Goldman Sachs Group Inc (N:GS) unveiled Thursday new initiatives aimed at retaining junior bankers, including faster promotions and encouraging mobility within the firm. The move reportedly comes as companies across a range of industries have faced desertion by junior employees.

As part of the new initiative, the bank has promised to speed up promotions for analysts to associates after their second year, with an increase in compensation. It will also eliminate some of the grunt work that is often passed on to younger employees by their seniors.
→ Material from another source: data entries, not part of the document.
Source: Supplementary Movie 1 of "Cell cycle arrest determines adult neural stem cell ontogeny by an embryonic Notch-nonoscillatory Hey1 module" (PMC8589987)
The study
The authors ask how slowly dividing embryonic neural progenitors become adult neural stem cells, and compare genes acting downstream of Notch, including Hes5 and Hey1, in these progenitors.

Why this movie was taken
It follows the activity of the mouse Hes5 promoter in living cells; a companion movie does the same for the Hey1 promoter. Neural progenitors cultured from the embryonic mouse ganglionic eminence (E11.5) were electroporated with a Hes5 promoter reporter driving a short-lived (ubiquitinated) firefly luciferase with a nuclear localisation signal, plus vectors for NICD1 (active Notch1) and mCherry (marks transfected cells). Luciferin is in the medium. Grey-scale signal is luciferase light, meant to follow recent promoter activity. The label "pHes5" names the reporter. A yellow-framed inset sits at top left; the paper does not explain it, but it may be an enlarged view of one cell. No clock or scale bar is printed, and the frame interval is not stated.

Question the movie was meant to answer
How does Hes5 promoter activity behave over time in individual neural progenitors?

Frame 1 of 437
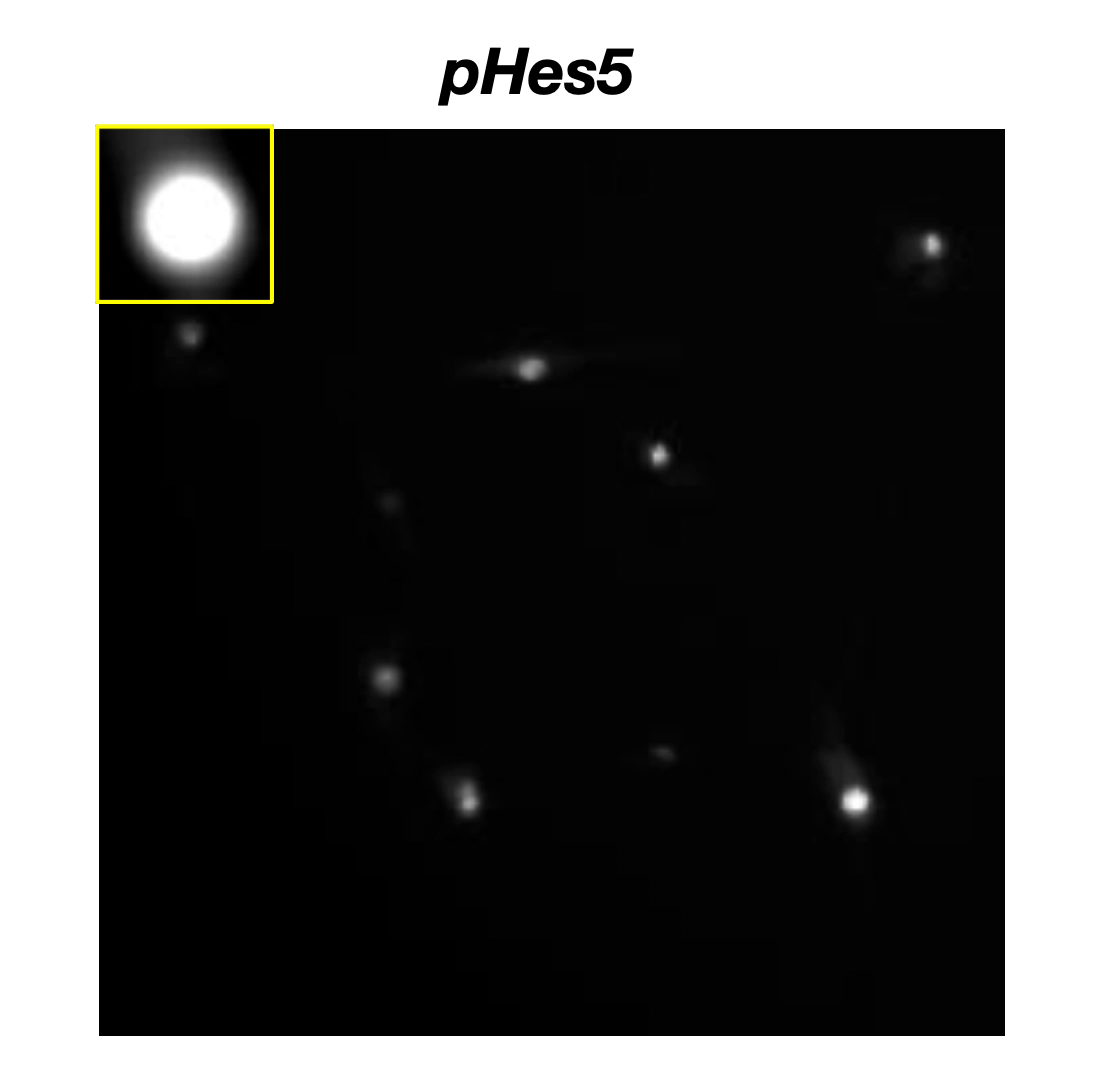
These are neural progenitors from the embryonic ganglionic eminence, grown as dispersed cells and made to carry active Notch1. NICD1 normally is cut free when a neighbour's ligand engages Notch; it enters the nucleus, joins RBPJ and Mastermind, and switches on Hes5. Hes5 protein represses proneural genes, keeping the cell a progenitor, and can also repress its own promoter. In other work, this delayed feedback, with unstable mRNA and protein, lets HES5 oscillate: in mouse spinal cord the mean period is 3.3 hours, although only about 41% of cells oscillate detectably and the rest fluctuate aperiodically (PMC6597611). Because NICD1 is supplied here by plasmid, the cells depend less on their neighbours for Notch input, so the experiment asks what the promoter itself does under imposed Notch activity. The ubiquitinated luciferase is destroyed quickly, so its light should fall soon after transcription slows.

At the start, about nine cells already have detectable Hes5 promoter activity, but at very different levels, from barely visible to intense. Their light is concentrated in compact spots, as expected of a nuclear reporter, while faint extensions from a few suggest some luciferase in elongated processes. The differences could reflect promoter phase, but also plasmid dose; one frame cannot separate them. The inset, probably one enlarged cell, is saturated, so its peak level cannot be judged.

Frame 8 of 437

After staying on board for 2 years, junior bankers will for the first time be guaranteed a rotation to another business division, the New York firm reportedly said.

“We hire a lot of young people,” David Solomon, co-head of Goldman’s investment banking division, said in an interview, according to the Wall Street Journal. “We don’t need 100% of them to decide they want to spend their whole careers at Goldman Sachs … we need a percentage of them to.”
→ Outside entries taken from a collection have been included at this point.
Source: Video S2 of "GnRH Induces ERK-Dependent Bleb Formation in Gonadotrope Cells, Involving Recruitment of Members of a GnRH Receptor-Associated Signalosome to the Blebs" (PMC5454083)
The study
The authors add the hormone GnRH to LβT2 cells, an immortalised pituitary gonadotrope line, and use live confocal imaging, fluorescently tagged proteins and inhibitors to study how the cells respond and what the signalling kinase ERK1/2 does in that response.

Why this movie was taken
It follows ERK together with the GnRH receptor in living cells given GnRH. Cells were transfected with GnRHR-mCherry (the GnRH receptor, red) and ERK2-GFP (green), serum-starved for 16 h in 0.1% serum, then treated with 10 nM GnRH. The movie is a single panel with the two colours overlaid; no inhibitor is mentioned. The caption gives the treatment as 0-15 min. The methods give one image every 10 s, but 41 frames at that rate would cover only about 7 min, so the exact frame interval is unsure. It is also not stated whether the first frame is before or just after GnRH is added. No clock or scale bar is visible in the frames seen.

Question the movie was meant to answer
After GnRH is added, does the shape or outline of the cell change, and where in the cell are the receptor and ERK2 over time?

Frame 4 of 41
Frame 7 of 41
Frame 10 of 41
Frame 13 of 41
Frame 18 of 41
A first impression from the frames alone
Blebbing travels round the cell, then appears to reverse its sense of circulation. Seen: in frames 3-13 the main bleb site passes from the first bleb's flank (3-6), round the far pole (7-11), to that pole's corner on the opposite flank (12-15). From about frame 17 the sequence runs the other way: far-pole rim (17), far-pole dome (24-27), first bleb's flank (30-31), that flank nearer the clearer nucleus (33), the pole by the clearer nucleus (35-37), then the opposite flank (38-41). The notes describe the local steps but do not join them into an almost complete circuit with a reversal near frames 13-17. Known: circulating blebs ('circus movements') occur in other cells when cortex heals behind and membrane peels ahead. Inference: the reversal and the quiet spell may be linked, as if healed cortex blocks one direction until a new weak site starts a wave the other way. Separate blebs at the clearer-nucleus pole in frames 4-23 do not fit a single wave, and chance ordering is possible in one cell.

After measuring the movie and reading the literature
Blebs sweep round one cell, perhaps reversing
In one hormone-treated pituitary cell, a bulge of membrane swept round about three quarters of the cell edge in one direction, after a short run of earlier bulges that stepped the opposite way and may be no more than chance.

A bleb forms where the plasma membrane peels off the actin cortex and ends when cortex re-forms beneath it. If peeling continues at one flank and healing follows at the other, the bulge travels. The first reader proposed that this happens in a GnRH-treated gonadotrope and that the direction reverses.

Goldman Sachs, which hires about 2,000 new analysts each year, said that it would increase salaries for first-year analysts in the U.S. by about 20 percent, to $85,000 from $70,000, which will not be inclusive of bonuses, according to the New York Times.

“The goal of all of it is to make sure we hire the best people available to the firm and that we retain those people,” Solomon reportedly said. “It all speaks to what I say at the highest level for a continued need for us to be very thoughtful about how we manage human capital, train them, provide learning experience and how we’re transparent about their career trajectories and opportunities they have.”

Solomon also reportedly said that since the time Goldman Sachs started focusing more on keeping younger bankers happy, there have been “tangible results” in retaining people.

“We’re trying to evolve from a culture where more information that’s generic is better, to less information that actually is value-added and relevant,” Solomon said. “That’s a big cultural shift, and clients prefer it.”

The April death of a 22-year-old Wharton graduate working as a tech banker for Goldman Sachs in San Francisco fueled a debate over the extremely tiring demands put on young workers. Several firms have worked on policies to limit hours of junior bankers in recent years, also prompted by the 2013 death of a Bank of America Corp (N:BAC). intern.

"Despite the ebbs and flows, ups and downs, there are still a lot of people who are interested in working at Goldman Sachs," Solomon said Thursday, according to Reuters. "But in the competitive world that we live in, it's important that we don't take that for granted for one minute and that we're constantly in a position to make sure we're doing all the things we need to do to be as competitive as we can be."